While religion often serves as a guide for life’s meaning, love ties us to our humanity on a deeply emotional level. Many pursue it— believing the meaning of life to them is to search for their ‘soulmate’— who they believe they are destined to be with for their life. While some focus on Eros (romantic love), others focus on Philia and Storge (friendship and familial love). Philosophers like Nietzsche suggest that love often comes with suffering, which is undeniably true. Such love—whether Storge, Philia, or Eros—can be one-sided or unreciprocated, leading to inevitable pain. Searching solely for love may be ideal in one’s eyes, despite the inevitable suffering they know they will face. Someone who spends their life loving will often feel anxious, or pressured to be perfect, fearing being left alone. Love, far from being an easily attainable ideal, demands compromise, vulnerability, and mutual effort. It can involve one person only, and these people may focus on self love— looking after themselves. Self love is not selfishness nor narcissism, but the act of setting the tone for how you want to be treated, and how you believe you deserve to be treated. People practice the ways of self love to reduce anxiety, keep a stable mental health, and to focus on having a healthy lifestyle for their body and mind. Many do not pursue love in any of its forms, knowing that it is ultimately conditional, and they may not be drawn towards that.

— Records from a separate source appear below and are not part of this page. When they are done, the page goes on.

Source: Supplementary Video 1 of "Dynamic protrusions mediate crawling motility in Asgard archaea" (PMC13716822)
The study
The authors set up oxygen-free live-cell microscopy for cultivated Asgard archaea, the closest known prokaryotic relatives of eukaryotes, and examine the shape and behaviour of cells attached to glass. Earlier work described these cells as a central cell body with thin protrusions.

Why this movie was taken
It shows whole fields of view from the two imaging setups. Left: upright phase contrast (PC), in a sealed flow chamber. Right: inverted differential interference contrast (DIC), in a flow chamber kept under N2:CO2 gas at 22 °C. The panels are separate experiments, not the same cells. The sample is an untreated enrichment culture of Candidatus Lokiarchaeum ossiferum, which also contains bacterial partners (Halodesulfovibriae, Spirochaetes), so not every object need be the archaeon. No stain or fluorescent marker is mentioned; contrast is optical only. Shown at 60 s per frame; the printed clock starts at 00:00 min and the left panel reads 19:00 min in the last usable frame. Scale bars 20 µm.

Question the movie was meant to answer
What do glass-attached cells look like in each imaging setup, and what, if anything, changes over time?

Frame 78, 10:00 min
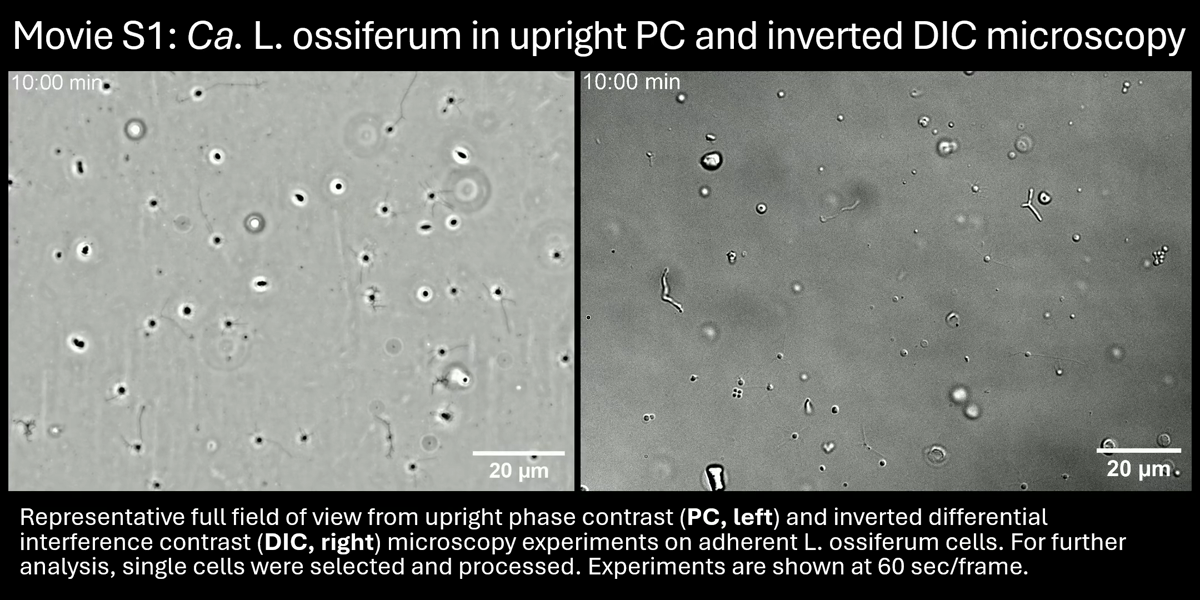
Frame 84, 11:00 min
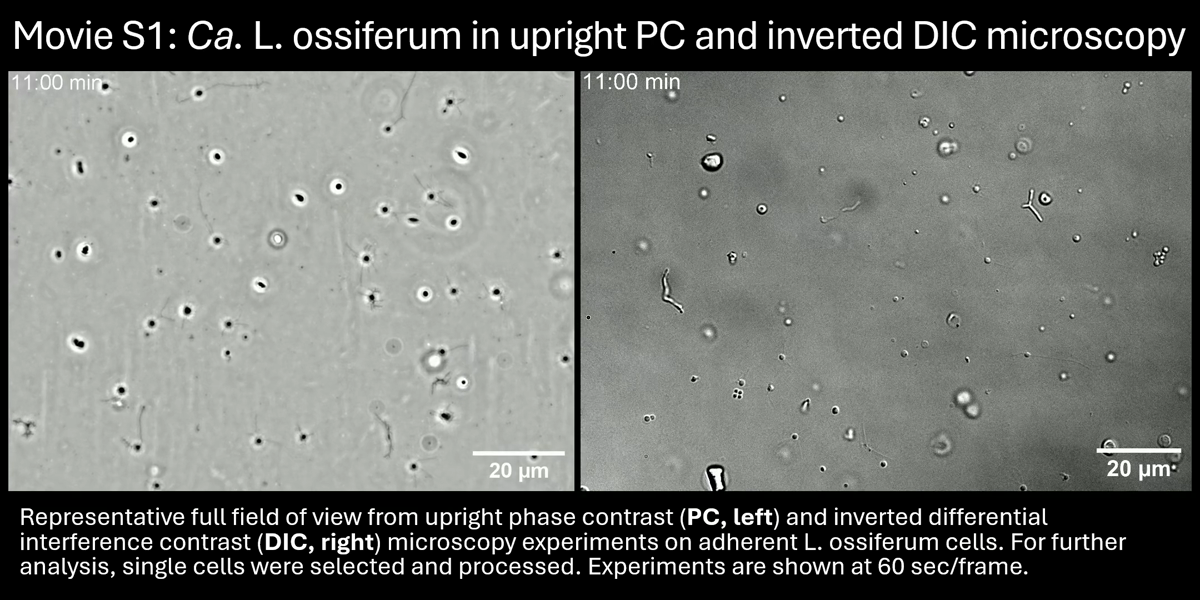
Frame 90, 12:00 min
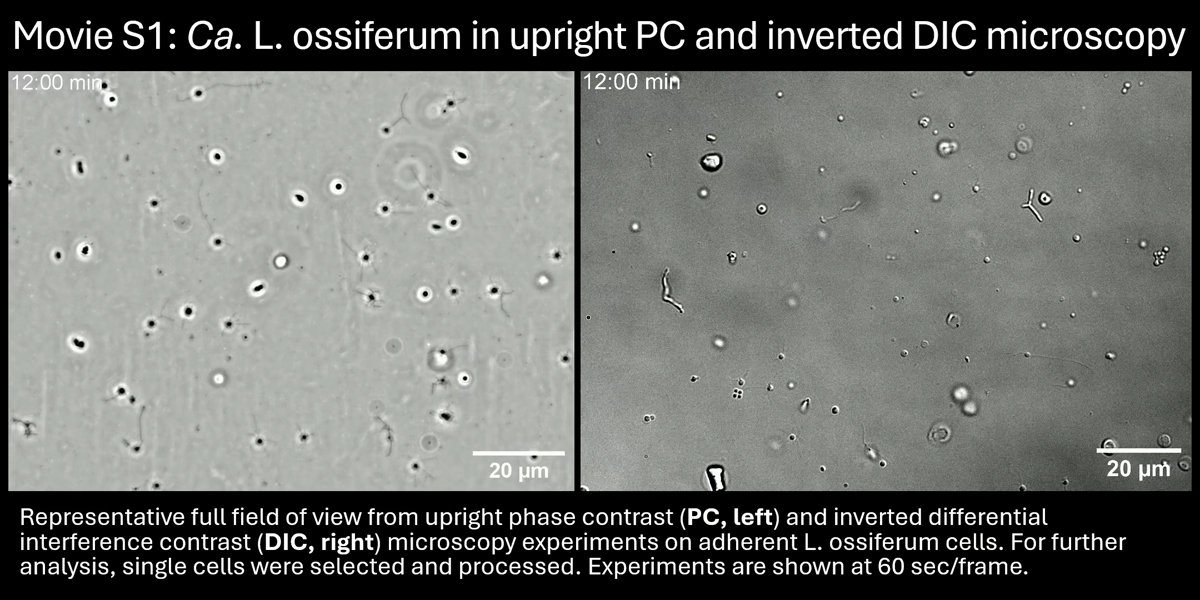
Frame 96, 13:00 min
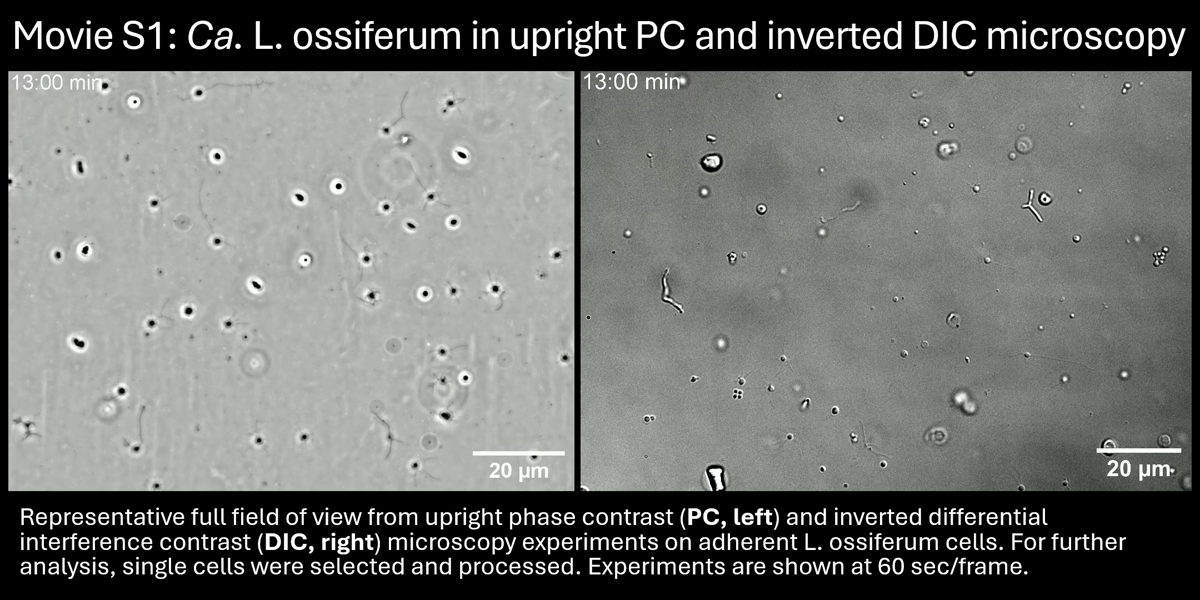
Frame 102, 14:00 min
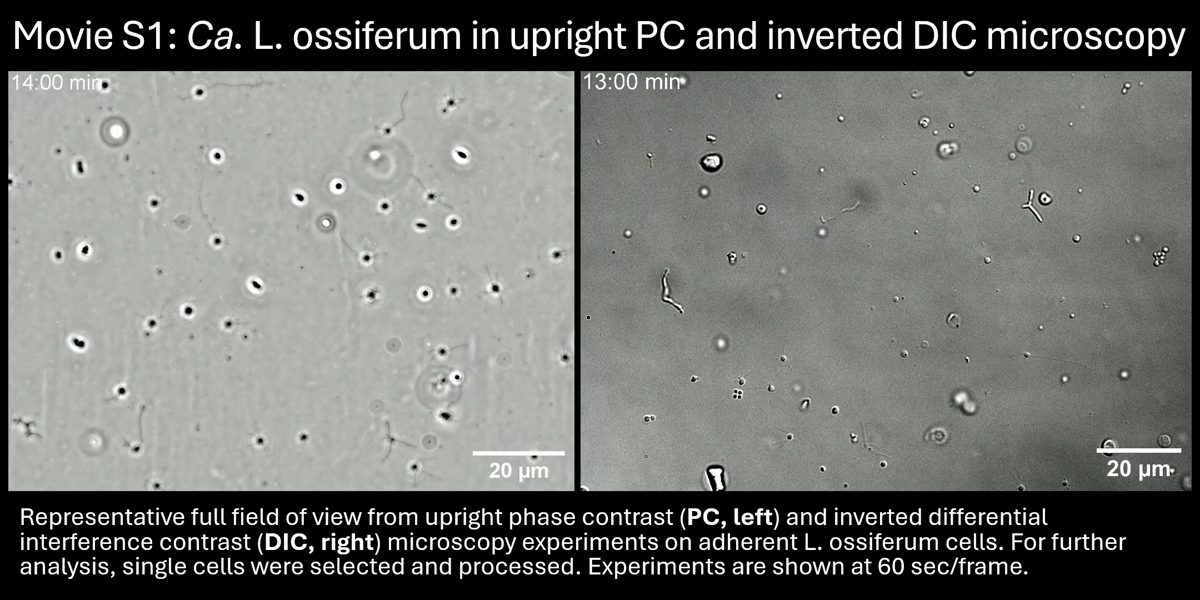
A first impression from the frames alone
Tip extends first, body follows later: an inchworm-like sequence. Frames: the body stays nearly still for about 14 min. Over roughly 10:00-13:00 the far end of its process appears to lie about 2 µm further out than before (my estimate from the close-ups). Between 14:00 and 17:00 the body then moves about 4.5 µm toward that end in steps, the span shortens, and the short opposite arm trails behind. It then stops. Inference: extension, gripping and body advance may be separate steps, as in simple mesenchymal-type crawling. A second cell near the top also lengthens its process in the first ten minutes and moves along it at 17:00-19:00, so the order may be general. Two cells do not establish a cycle.

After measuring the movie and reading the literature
Archaeal cell reaches forward, then hauls its body
One crawling Asgard archaeon lengthened its front arm, shortened its rear arm from about 9 to 5 µm, and only then moved its body about 4.7 µm along the front arm; this is the pulling motion the source paper already describes, and only one of 24 tracked cells shows the full sequence cleanly, so no general cycle is shown.

The strict rule, that tip growth triggers body advance, is not established. The clean order appears in 1 of 24 process-bearing cells, and my population test failed its positive control.

In that one cell the sequence is real. Between 9 and 13 minutes the far end of its long process grows by 2.3 µm while the body is still. The body then moves about 4.7 µm toward that end between 14 and 17 minutes, mostly in two steps, and stops. The span shrinks from 17.0 to 12.2 µm. Focus and drift do not explain this.

Two details change the reading. The distal fork stays put within 0.03 µm while the body advances, so the body goes to a front that does not move. And the rear arm was not short at first: it fell from about 9 µm to under 5 µm before the body moved, then was dragged at nearly constant length. Loss of rear hold is as good a candidate for timing as front growth.

The reader's second cell does not support the order. Its visible reach at 12 minutes was back near its start, and regrowth coincided with the first body step. Other cells grow long processes without following them, or move away from their longest one.

I then timed two pulling moves in Video 6. In both, a long front process was present before a body jump of about 6 µm, and the rear process let go at about the jump. Against my rear-arm idea, the first shows no gradual rear shortening beforehand and in the second the rear arm leaves the panel. Against a simple wait and a fixed front, the second cell's fork moved before the jump and its tips kept advancing during it. These clips were selected by the authors. Gliding cells in Video 7 show no obvious wait.

The source paper reports this mode: tips adhere, the body follows, sometimes after rear detachment, and the front shortens like an adhesive spring. It measures directional alignment in 19 cells. Its figures could not be viewed; the Supplementary Information text contains nothing on motility. Two-step extension and body translocation is known in migrating neurons.

I infer, at about 75%, that this cell is an example of the paper's pulling mode. Adhesion, tension and trigger are untested. What remains new is timing in one cell. Many cells filmed every two seconds would show whether rear release precedes each jump.

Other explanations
1. Faint process coming into focus: about 4%. The newly occupied stretch went from -1 to -17.7 grey levels; control background stayed near -5.5, a bright speck 12-14, a bacterium's depth 142-144. One dark speck did vary (8-14) and another rose to 18.8 at 19 min, after the event.
2. Drift or flow: about 3%. Field drift at most 0.15 µm; the body followed the bent process.
3. Rear release alone sets the timing, front growth incidental: about 35%, a version of the best explanation. For: a check, and release at the jump in 2 of 2 Video 6 moves. Against: gradual rear shortening beforehand is seen only in the main cell, not in Video 6 PC, and cannot be followed in Video 6 DIC.
4. Repeated inchworm cycle with extension required: about 10%. 1 sequence, no second cycle, and counterexamples.
5. Gliding along a fixed process: about 20%. For: immobile fork and bent path in the main cell. Against: jumps, a dragged rear arm, and a fork that moves in Video 6 DIC. Rivals 3-5 overlap with the best explanation.

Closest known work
PMC13716822 (source paper, opened): nearest. Same: leading tips attached, body follows, front shortens, rear detaches. Left as new: only the timing in one cell (rear arm shortening over about 10 min and front growth before the jump).
PMC11790904 (opened): migrating neurons alternate leading-process extension and cell-body translocation. Same order; differs in being eukaryotic, with Tmem63b, calcium and actomyosin shown to link the steps.
PMC7490296 (not opened, search abstract only): review of the same two-step neuronal migration.
PMC9834061 (opened at keyword passages): L. ossiferum cell architecture; the passages found contain no live motility.

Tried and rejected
Population test on 24 tracks: mean cosine between body steps of at least 0.5 µm and the farthest tip lay between -0.16 and 0.17 at lags -5 to +6 min (SEM 0.11-0.14), and 0 of 52 scored extensions were followed by 1 µm of advance in 3 min, against 7 of 277 other time points. This goes against a general rule, but it fails its positive control: segmentation jumps by 5-8 µm, a false early event was scored in the main cell, and its slower real extension was missed. So neither support nor refutation.
By eye, against the rule: cell (433,198) grew long processes at 2-6 min and later without comparable advance; cell (225,327) moved away from its longer lower process at 4-5 min; cell (135,440) drifted away from its long process.
Largest 3-min move was at least 1 µm in 11 of 24 tracks, above 2 µm only in the main cell; the second cell's last move is missing from that table. A check returned nothing and was redone as a check. The Video 6 PC tracker is noisy early on, so only its late jump, checked on frames, is used.

I, as a young person, do not yet have an extremely clear meaning to my life. Though, if I had to give an answer, I would say my personal meaning to life is to be recognised and strive to be the best. I come from the ’higher middle class’ of the spectrum I earlier spoke of, and have been granted many opportunities in life— that of which I have focused on taking. To me, life is an opportunity to nurture my mind and channel my intelligence into writing. I will utilise both the experiences of hardships and grief to form my writing. Having my emotions and experiences at my disposal provides a way to achieve my life goal of recognition amongst many. Once I complete the goals I have, and which I will set in the future, I myself will be complete. My life will have found its meaning, and I can move towards passing on to the afterlife in peace and satisfaction.

There is not a singular meaning to life— no fixed answer. Rather, it is what a person makes it. The meaning of life is personal, only able to truly be interpreted if on a personal level. No one can ever fully understand another being‘s answer. The meaning of life is simply an interpretation in millions of forms— unique to everyone and everything. In the end, perhaps the question is not universal but deeply personal: not ‘What is the meaning of life?’ but ‘What gives your life meaning?’